Savoury kasha iz topora is on Cococo’s tasting menu but wittily and dramatically elevated with green buckwheat and porcini mushrooms. It is usually eaten with a small wooden paddle which Grishechkin presents topped with an edible squid ink butter which the diner stirs into the kasha giving it earthy, complex umami depth.
Roast buckwheat is also used as a garnish on dishes to add vibrancy and contrast of texture and even in ice-cream to accompany apple pie.
A small tree with orange berries that grows wild abundantly in Russian forests . Its’ unusual semi bitter, tangy flavour is between orange zest, apricots, mango and honeysuckle.
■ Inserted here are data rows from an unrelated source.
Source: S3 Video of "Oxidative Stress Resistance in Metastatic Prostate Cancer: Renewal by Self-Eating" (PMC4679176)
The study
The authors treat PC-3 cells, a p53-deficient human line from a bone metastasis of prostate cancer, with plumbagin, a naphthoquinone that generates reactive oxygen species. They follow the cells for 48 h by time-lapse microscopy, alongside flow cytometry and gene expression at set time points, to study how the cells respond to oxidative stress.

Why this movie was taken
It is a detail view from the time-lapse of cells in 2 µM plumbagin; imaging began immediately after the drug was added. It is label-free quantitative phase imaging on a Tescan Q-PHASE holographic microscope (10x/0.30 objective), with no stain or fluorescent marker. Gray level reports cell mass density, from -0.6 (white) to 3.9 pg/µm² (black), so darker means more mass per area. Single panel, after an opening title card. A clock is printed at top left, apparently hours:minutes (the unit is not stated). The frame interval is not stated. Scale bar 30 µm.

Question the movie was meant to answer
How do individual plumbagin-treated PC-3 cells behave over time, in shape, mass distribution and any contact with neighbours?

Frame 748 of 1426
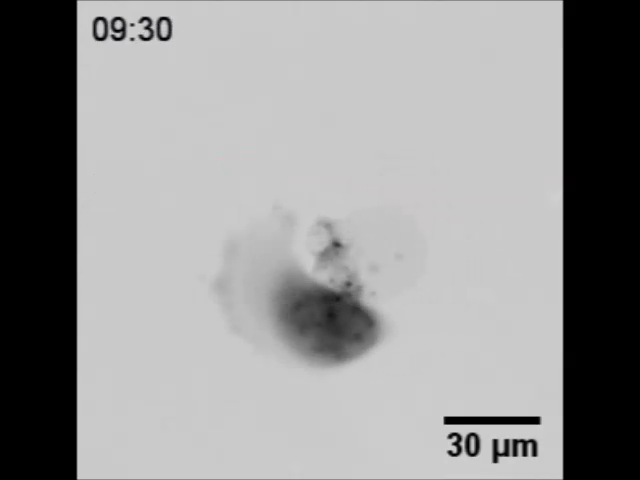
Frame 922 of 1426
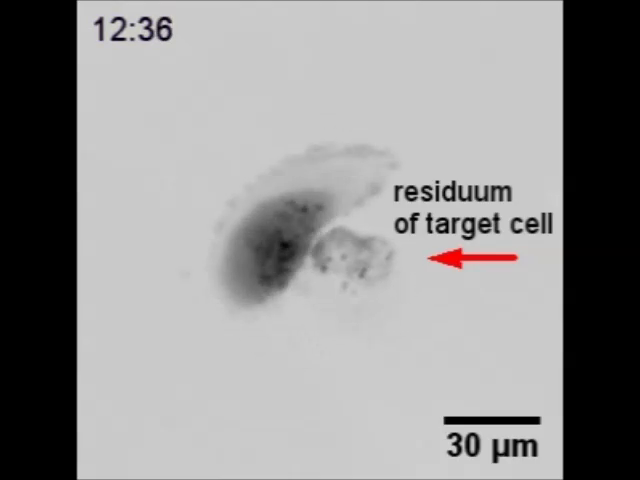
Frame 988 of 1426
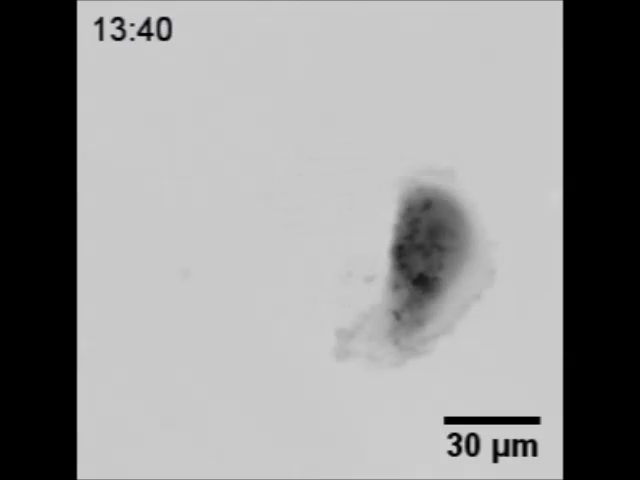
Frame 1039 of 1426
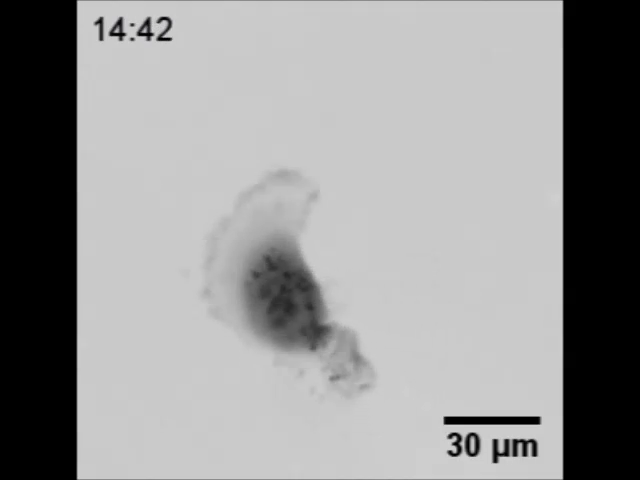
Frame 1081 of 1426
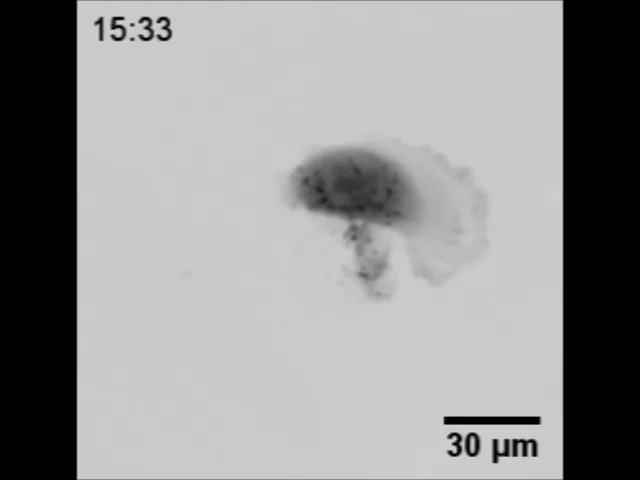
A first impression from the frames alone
The host's front rotates with an almost constant period of about 2.5 h for four to five turns. Seen: the same lamella orientation returns at nearly equal intervals. It leads in one direction at 10:01, 12:36, 15:07, 17:31 and roughly again at 19:58, and in another at 09:12, 14:16 and 19:12 (two turns each). Intervals per turn are about 2.4 to 2.6 h, always with the same handedness. Within each turn, however, the body pauses and surges, and the host covers or tows the remnant. The notes report circling but not this regularity. Inference: the turning rate of the front may be set by something steadier than body translocation, such as a lateral actin wave or a chiral actin/microtubule bias, with rear release only making the body catch up in pulses. One cell and orientations judged by eye limit the claim.

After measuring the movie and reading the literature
Cancer cell retraces one small circle repeatedly
One drug-treated prostate cancer cell, around the time its attached neighbour swelled and died, crawled 4.7 clockwise laps of one nearly fixed circle about 21 µm in radius at roughly 2.5 h per lap; the circle is centred on ground the pair had already covered, but what steers the cell is untested.

The first reader saw one host cell's front return to the same direction about every 2.5 h. That is right. I segmented the host in each kept frame and placed it on the printed clock. From 7.2 to 19.2 h this one cell completes 4.7 clockwise laps, each taking 136-156 min, with no backward rotation of the body. Two cleaner lamella measures give 140-160 min; a first measure, contaminated by debris, gave one 180 min turn. Near 19.5-20 h circling breaks down and the cell rocks between two fronts.

The proposed cause, a front that turns more steadily than the body, is not supported: angular velocity varies by 23-27% for the front and 22% for the body. The body surges twice per lap at fixed places, but the path is slightly elliptical and a plain ellipse explains much of that.

What is seen beyond the reader's note is place. The laps retrace one circle, radius 21.5 µm, whose centre moves by no more than about 3 µm. It lies about 1 µm from the centroid of all ground the cells covered before circling, and on average only about 11% of the host sits outside that ground. One reading is that the cell runs persistently inside substrate it and its partner had conditioned.

That reading is untested, and some measurements go against it. Turning rate hardly follows how far the cell reaches past the old edge (r at most 0.23). The centre match is 1.7% likely by chance against one footprint window, but 3-5% within 2 µm and 8-11% within 5 µm against the full one; other windows miss by 2-11 µm, and all were chosen after seeing the orbit. No matrix or actin was imaged. An intrinsic turning bias is nearly as likely, and may combine with a footprint. A pre-existing sticky patch cannot be excluded. The towed remnant is a poor pivot, moving from inside the orbit to outside while the centre stays.

No second case appears in four other movies: in two scored, the best of 73 tracks reaches 1.1 loose turns, against 3.3 here, but many of those objects are short-tracked, immobile or dying.

The source paper's passages and Figs 1, 3, 4 and 6 do not report or plot the circling. The nearest paper opened is PMC8257581, where MDCK cells on lines oscillate inside their visited area. What remains new is a single two-dimensional, one-handed example. The deciding test is isolated cells on conditioned against clean substrate.

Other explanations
1. Intrinsic turning bias: asymmetric fan, lateral actin wave or chiral cytoskeleton (about 35%). For: one handedness throughout, steady turning, weak edge response. Against: it does not itself predict a centre on the old footprint or so little drift over nearly five laps. Bias plus footprint is possible. The first reader's narrower form, a front steadier than the body, was not supported.

2. Towed remnant or ghost as pivot (about 12%). For: circling starts around the time the target's oncosis becomes visible (7-8.5 h) and the remnant stays attached. Against, by eye: the remnant is inside the orbit at 9:19-12:49 but outside or behind at 14:06-15:10 and 18:04, while the centre stays.

3. Pre-existing adhesive heterogeneity (about 10%). Same predictions as a self-made footprint; not separable here.

4. Internal about 74 min surge oscillator (about 2%). Peak intervals 48-88 min, and ellipse geometry explains much of the surging.

5. Artefact (about 1%). Steady clock mapping, background marks that stay put in the sampled frames, round cells in S5 with width/height 1.0.

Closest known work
Nearest opened: PMC8257581 (keyword passages), d'Alessandro 2021. MDCK and Caco2 cells leave long-lived footprints; on lines, MDCK cells oscillate regularly inside the visited area and extend it by overshoot, not caused only by an internal clock. Same: regular movement inside a visited area that grows slowly. Different: their period and amplitude grow with time, while here the period is near constant; here the path is a 2D circle of one handedness, in a plumbagin-treated PC-3 cell towing a corpse. Left as new: this one 2D circular example, with mechanism untested.

PMC4824460 (keyword passages): cell pairs on printed islands rotate persistently. Different: two live cells, imposed boundary.

PMC4029798 (keyword passages): Rac1-driven lamellipodia in PC-3; no circling found in the passages read.

Abstract openings only: PMC12582641 and PMC6050267 (keratocyte stress-fibre rolling), PMC10942803 (myoblast chirality on rings), PMC3206032 (ventral actin waves), PMC9943890 (colony rotation).

Recalled, not found in searches: 2D footprint-migration models and circling keratocytes; leads only.

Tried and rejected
Front steadier than body: not supported by any of three lamella measures. First lamella mask contaminated by the remnant; two stricter masks added. Heading resampled from the wrapped series failed in a check and is ignored; a check's direct heading fit gives 148 min. Heading-winding in S1/S5 counted jitter of near-stationary cells; replaced by a circle-fit score with S3 as positive control. Place-locked slowing as independent evidence for the footprint: withdrawn, since ellipse geometry explains much of it. Edge-steering test: weak, not supportive. Remnant as fixed pivot: unlikely, by its changing position.

Grishechkin says its intense and unique flavour "defined my childhood”. Grishechkin drank it as mors, a drink made by mixing pureed berries with a sweet berry stock or as a jam with blinis or in a jelly.
“I couldn’t offer a tasting menu without sea buckthorn which is so irrefutably Russian” laughs Grishechkin who serves mors as an appetite whetting shot with house made kombucha to commence the chef’s table menu.
Hulibut-perch, leek, fennel jelly and sea-flavoured foam
Probably the fish most prevalent in Russian cuisine and often salted and pickled, or served at celebratory feasts as herring “under a fur coat”. The fur coat references the layers of boiled and grated beetroot, carrots, potatoes and eggs, raw onion and mayo.
To be provocative and confound expectations Grishechkin’s take on “under a fur coat” at CoCoCo replaces the herring with Baltic crab. Grishechkin exlains that he wants to “liberate herring from conventional recipes and let its true flavour sing”. He serves salted herring maki sushi style with sprouts and red caviar and a “tartlet” with bone marrow, pickled vegetables and herring “caviar”.
Creme brulee Cameo
Baked milk, which tastes and looks caramelised, brown almost to the point of toasted is Grishechkin’s absolute favourite childhood dish.
He calls he would eat it like a porridge with Borodinsky bread. With caraway, his chef’s table menu has a more sophisticated “Guriev porridge” made with tapioca too and served with homemade cherry jam.